Task item » Transcribe all of the listing below in full.

Supplied entries »
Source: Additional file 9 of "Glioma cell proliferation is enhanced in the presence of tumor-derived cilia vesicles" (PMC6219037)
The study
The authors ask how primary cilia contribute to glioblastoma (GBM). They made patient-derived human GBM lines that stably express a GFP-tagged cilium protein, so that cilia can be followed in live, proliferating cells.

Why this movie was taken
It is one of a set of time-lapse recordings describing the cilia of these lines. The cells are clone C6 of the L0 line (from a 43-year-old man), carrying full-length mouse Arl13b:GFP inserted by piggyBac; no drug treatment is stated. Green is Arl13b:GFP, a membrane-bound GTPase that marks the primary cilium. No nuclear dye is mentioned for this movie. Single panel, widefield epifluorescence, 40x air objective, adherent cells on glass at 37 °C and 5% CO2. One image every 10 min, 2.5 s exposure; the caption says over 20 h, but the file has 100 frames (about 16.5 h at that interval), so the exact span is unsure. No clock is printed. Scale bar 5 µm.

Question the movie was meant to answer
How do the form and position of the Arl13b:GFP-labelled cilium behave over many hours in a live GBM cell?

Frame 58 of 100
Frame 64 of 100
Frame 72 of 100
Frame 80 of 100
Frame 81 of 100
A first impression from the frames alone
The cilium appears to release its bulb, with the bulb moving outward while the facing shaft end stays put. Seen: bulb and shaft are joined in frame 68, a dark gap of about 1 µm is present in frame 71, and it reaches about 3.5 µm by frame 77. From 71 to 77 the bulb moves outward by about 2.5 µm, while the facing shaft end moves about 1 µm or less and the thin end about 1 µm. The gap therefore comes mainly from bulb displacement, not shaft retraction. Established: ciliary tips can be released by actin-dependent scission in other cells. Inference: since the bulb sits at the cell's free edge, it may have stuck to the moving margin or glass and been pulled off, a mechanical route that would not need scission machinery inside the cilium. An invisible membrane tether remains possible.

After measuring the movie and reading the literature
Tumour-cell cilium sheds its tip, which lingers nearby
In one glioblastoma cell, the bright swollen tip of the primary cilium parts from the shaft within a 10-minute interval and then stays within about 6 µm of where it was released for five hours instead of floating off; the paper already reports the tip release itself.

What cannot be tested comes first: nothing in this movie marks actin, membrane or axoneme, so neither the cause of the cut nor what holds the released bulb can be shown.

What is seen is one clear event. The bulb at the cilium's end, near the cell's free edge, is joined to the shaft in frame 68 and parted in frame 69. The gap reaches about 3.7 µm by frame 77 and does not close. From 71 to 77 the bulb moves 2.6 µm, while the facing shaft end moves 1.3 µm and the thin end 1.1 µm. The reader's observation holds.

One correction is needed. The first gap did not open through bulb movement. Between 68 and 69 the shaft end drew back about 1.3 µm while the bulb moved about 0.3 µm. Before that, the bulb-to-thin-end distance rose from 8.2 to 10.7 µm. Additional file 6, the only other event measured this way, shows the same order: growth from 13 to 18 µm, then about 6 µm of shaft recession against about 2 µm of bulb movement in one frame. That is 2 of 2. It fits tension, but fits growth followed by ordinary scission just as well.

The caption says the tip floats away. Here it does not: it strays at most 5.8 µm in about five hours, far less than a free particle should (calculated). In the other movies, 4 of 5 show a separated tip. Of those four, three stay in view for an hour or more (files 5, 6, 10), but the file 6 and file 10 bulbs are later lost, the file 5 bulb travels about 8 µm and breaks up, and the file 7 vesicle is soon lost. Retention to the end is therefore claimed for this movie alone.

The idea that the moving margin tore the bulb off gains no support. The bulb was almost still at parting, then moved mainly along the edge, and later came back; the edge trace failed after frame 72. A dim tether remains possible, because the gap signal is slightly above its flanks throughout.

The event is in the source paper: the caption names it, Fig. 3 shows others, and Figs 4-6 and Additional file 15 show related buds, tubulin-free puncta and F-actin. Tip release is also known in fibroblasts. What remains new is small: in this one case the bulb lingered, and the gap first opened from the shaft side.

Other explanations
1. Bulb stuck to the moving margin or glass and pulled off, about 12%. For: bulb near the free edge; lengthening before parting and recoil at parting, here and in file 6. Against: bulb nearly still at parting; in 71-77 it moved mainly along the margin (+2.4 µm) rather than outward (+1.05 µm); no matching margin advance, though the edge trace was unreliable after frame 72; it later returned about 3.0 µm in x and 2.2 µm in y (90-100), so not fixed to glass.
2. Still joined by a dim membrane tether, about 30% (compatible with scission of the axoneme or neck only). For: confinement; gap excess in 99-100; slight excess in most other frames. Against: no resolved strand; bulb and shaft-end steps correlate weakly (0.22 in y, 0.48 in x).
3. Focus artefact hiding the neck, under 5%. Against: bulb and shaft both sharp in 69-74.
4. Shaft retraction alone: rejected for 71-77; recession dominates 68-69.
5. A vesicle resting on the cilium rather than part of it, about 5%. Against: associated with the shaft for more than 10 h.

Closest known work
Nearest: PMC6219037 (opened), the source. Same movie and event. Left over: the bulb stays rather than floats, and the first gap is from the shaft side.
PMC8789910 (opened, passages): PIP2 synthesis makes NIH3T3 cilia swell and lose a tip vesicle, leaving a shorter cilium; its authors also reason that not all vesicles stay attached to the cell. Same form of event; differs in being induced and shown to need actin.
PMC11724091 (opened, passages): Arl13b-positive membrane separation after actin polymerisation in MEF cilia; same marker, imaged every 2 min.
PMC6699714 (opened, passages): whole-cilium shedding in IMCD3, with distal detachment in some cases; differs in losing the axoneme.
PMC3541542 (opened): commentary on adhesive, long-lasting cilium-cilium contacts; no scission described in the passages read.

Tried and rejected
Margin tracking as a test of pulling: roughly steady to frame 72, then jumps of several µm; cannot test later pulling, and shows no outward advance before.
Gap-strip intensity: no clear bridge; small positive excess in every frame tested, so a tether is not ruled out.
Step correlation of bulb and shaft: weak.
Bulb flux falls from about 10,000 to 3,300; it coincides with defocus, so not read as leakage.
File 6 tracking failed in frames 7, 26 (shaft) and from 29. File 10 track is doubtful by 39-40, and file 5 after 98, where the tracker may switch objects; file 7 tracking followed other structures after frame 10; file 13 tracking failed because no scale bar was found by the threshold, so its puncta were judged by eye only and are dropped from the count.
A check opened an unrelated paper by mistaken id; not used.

Result of the task »
Source: Additional file 9 of "Glioma cell proliferation is enhanced in the presence of tumor-derived cilia vesicles" (PMC6219037)
The study
The authors ask how primary cilia contribute to glioblastoma (GBM). They made patient-derived human GBM lines that stably express a GFP-tagged cilium protein, so that cilia can be followed in live, proliferating cells.

Why this movie was taken
It is one of a set of time-lapse recordings describing the cilia of these lines. The cells are clone C6 of the L0 line (from a 43-year-old man), carrying full-length mouse Arl13b:GFP inserted by piggyBac; no drug treatment is stated. Green is Arl13b:GFP, a membrane-bound GTPase that marks the primary cilium. No nuclear dye is mentioned for this movie. Single panel, widefield epifluorescence, 40x air objective, adherent cells on glass at 37 °C and 5% CO2. One image every 10 min, 2.5 s exposure; the caption says over 20 h, but the file has 100 frames (about 16.5 h at that interval), so the exact span is unsure. No clock is printed. Scale bar 5 µm.

Question the movie was meant to answer
How do the form and position of the Arl13b:GFP-labelled cilium behave over many hours in a live GBM cell?

Frame 58 of 100
Frame 64 of 100
Frame 72 of 100
Frame 80 of 100
Frame 81 of 100
A first impression from the frames alone
The cilium appears to release its bulb, with the bulb moving outward while the facing shaft end stays put. Seen: bulb and shaft are joined in frame 68, a dark gap of about 1 µm is present in frame 71, and it reaches about 3.5 µm by frame 77. From 71 to 77 the bulb moves outward by about 2.5 µm, while the facing shaft end moves about 1 µm or less and the thin end about 1 µm. The gap therefore comes mainly from bulb displacement, not shaft retraction. Established: ciliary tips can be released by actin-dependent scission in other cells. Inference: since the bulb sits at the cell's free edge, it may have stuck to the moving margin or glass and been pulled off, a mechanical route that would not need scission machinery inside the cilium. An invisible membrane tether remains possible.

After measuring the movie and reading the literature
Tumour-cell cilium sheds its tip, which lingers nearby
In one glioblastoma cell, the bright swollen tip of the primary cilium parts from the shaft within a 10-minute interval and then stays within about 6 µm of where it was released for five hours instead of floating off; the paper already reports the tip release itself.

What cannot be tested comes first: nothing in this movie marks actin, membrane or axoneme, so neither the cause of the cut nor what holds the released bulb can be shown.

What is seen is one clear event. The bulb at the cilium's end, near the cell's free edge, is joined to the shaft in frame 68 and parted in frame 69. The gap reaches about 3.7 µm by frame 77 and does not close. From 71 to 77 the bulb moves 2.6 µm, while the facing shaft end moves 1.3 µm and the thin end 1.1 µm. The reader's observation holds.

One correction is needed. The first gap did not open through bulb movement. Between 68 and 69 the shaft end drew back about 1.3 µm while the bulb moved about 0.3 µm. Before that, the bulb-to-thin-end distance rose from 8.2 to 10.7 µm. Additional file 6, the only other event measured this way, shows the same order: growth from 13 to 18 µm, then about 6 µm of shaft recession against about 2 µm of bulb movement in one frame. That is 2 of 2. It fits tension, but fits growth followed by ordinary scission just as well.

The caption says the tip floats away. Here it does not: it strays at most 5.8 µm in about five hours, far less than a free particle should (calculated). In the other movies, 4 of 5 show a separated tip. Of those four, three stay in view for an hour or more (files 5, 6, 10), but the file 6 and file 10 bulbs are later lost, the file 5 bulb travels about 8 µm and breaks up, and the file 7 vesicle is soon lost. Retention to the end is therefore claimed for this movie alone.

The idea that the moving margin tore the bulb off gains no support. The bulb was almost still at parting, then moved mainly along the edge, and later came back; the edge trace failed after frame 72. A dim tether remains possible, because the gap signal is slightly above its flanks throughout.

The event is in the source paper: the caption names it, Fig. 3 shows others, and Figs 4-6 and Additional file 15 show related buds, tubulin-free puncta and F-actin. Tip release is also known in fibroblasts. What remains new is small: in this one case the bulb lingered, and the gap first opened from the shaft side.

Other explanations
1. Bulb stuck to the moving margin or glass and pulled off, about 12%. For: bulb near the free edge; lengthening before parting and recoil at parting, here and in file 6. Against: bulb nearly still at parting; in 71-77 it moved mainly along the margin (+2.4 µm) rather than outward (+1.05 µm); no matching margin advance, though the edge trace was unreliable after frame 72; it later returned about 3.0 µm in x and 2.2 µm in y (90-100), so not fixed to glass.
2. Still joined by a dim membrane tether, about 30% (compatible with scission of the axoneme or neck only). For: confinement; gap excess in 99-100; slight excess in most other frames. Against: no resolved strand; bulb and shaft-end steps correlate weakly (0.22 in y, 0.48 in x).
3. Focus artefact hiding the neck, under 5%. Against: bulb and shaft both sharp in 69-74.
4. Shaft retraction alone: rejected for 71-77; recession dominates 68-69.
5. A vesicle resting on the cilium rather than part of it, about 5%. Against: associated with the shaft for more than 10 h.

Closest known work
Nearest: PMC6219037 (opened), the source. Same movie and event. Left over: the bulb stays rather than floats, and the first gap is from the shaft side.
PMC8789910 (opened, passages): PIP2 synthesis makes NIH3T3 cilia swell and lose a tip vesicle, leaving a shorter cilium; its authors also reason that not all vesicles stay attached to the cell. Same form of event; differs in being induced and shown to need actin.
PMC11724091 (opened, passages): Arl13b-positive membrane separation after actin polymerisation in MEF cilia; same marker, imaged every 2 min.
PMC6699714 (opened, passages): whole-cilium shedding in IMCD3, with distal detachment in some cases; differs in losing the axoneme.
PMC3541542 (opened): commentary on adhesive, long-lasting cilium-cilium contacts; no scission described in the passages read.

Tried and rejected
Margin tracking as a test of pulling: roughly steady to frame 72, then jumps of several µm; cannot test later pulling, and shows no outward advance before.
Gap-strip intensity: no clear bridge; small positive excess in every frame tested, so a tether is not ruled out.
Step correlation of bulb and shaft: weak.
Bulb flux falls from about 10,000 to 3,300; it coincides with defocus, so not read as leakage.
File 6 tracking failed in frames 7, 26 (shaft) and from 29. File 10 track is doubtful by 39-40, and file 5 after 98, where the tracker may switch objects; file 7 tracking followed other structures after frame 10; file 13 tracking failed because no scale bar was found by the threshold, so its puncta were judged by eye only and are dropped from the count.
A check opened an unrelated paper by mistaken id; not used.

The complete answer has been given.